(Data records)
================================

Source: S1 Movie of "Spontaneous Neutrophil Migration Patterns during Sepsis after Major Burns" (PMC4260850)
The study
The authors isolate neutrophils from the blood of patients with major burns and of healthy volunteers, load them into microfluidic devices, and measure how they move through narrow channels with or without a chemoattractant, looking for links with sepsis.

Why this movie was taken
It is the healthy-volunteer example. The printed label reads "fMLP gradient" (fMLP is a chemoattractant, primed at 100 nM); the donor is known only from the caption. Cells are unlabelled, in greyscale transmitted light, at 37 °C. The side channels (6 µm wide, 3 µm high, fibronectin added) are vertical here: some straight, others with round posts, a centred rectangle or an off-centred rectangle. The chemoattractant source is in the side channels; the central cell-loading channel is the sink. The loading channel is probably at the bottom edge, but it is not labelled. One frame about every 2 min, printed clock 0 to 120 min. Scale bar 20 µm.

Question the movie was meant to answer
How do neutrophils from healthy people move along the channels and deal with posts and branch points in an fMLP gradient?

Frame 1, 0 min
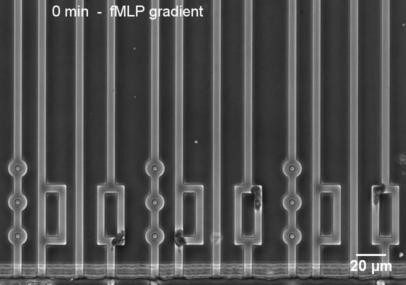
Human neutrophils, each a sphere of roughly 8-10 µm in blood, must squeeze and elongate to enter these 6 by 3 µm channels. In neutrophils generally, fMLP, a bacterial-type peptide, binds formyl peptide receptors coupled to Gi. Signalling through PI3K and Rac then drives branched actin growth at the front, while RhoA and myosin II contract the rear. Confinement lets such a cell push against the walls, so it can move with little dependence on adhesion. The fMLP should rise from the loading channel, probably at the lower edge, into the side channels. The posts and rectangles test whether a cell keeps its direction when its front meets an obstacle or two open routes.

Recruitment has already begun at clock 0. Four dark, granular cells occupy the branched channels: one at the near corner of a centred rectangle, one at the entrance to an off-centred rectangle, and two in the far parts of other centred rectangles, close to where the arms rejoin. These last two are stretched along one arm and around its corner, as expected of confined cells. A faint round body in a straight channel may be another cell. The long straight stretches beyond are empty, so the leading cells have probably only recently entered. A single frame cannot show direction or speed.

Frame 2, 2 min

================================

- [Instructions for the task] Only the pictures are to be left out, and all of the data must otherwise be transcribed exactly.

- [Answer to this problem]
Source: S1 Movie of "Spontaneous Neutrophil Migration Patterns during Sepsis after Major Burns" (PMC4260850)
The study
The authors isolate neutrophils from the blood of patients with major burns and of healthy volunteers, load them into microfluidic devices, and measure how they move through narrow channels with or without a chemoattractant, looking for links with sepsis.

Why this movie was taken
It is the healthy-volunteer example. The printed label reads "fMLP gradient" (fMLP is a chemoattractant, primed at 100 nM); the donor is known only from the caption. Cells are unlabelled, in greyscale transmitted light, at 37 °C. The side channels (6 µm wide, 3 µm high, fibronectin added) are vertical here: some straight, others with round posts, a centred rectangle or an off-centred rectangle. The chemoattractant source is in the side channels; the central cell-loading channel is the sink. The loading channel is probably at the bottom edge, but it is not labelled. One frame about every 2 min, printed clock 0 to 120 min. Scale bar 20 µm.

Question the movie was meant to answer
How do neutrophils from healthy people move along the channels and deal with posts and branch points in an fMLP gradient?

Frame 1, 0 min
Human neutrophils, each a sphere of roughly 8-10 µm in blood, must squeeze and elongate to enter these 6 by 3 µm channels. In neutrophils generally, fMLP, a bacterial-type peptide, binds formyl peptide receptors coupled to Gi. Signalling through PI3K and Rac then drives branched actin growth at the front, while RhoA and myosin II contract the rear. Confinement lets such a cell push against the walls, so it can move with little dependence on adhesion. The fMLP should rise from the loading channel, probably at the lower edge, into the side channels. The posts and rectangles test whether a cell keeps its direction when its front meets an obstacle or two open routes.

Recruitment has already begun at clock 0. Four dark, granular cells occupy the branched channels: one at the near corner of a centred rectangle, one at the entrance to an off-centred rectangle, and two in the far parts of other centred rectangles, close to where the arms rejoin. These last two are stretched along one arm and around its corner, as expected of confined cells. A faint round body in a straight channel may be another cell. The long straight stretches beyond are empty, so the leading cells have probably only recently entered. A single frame cannot show direction or speed.

Frame 2, 2 min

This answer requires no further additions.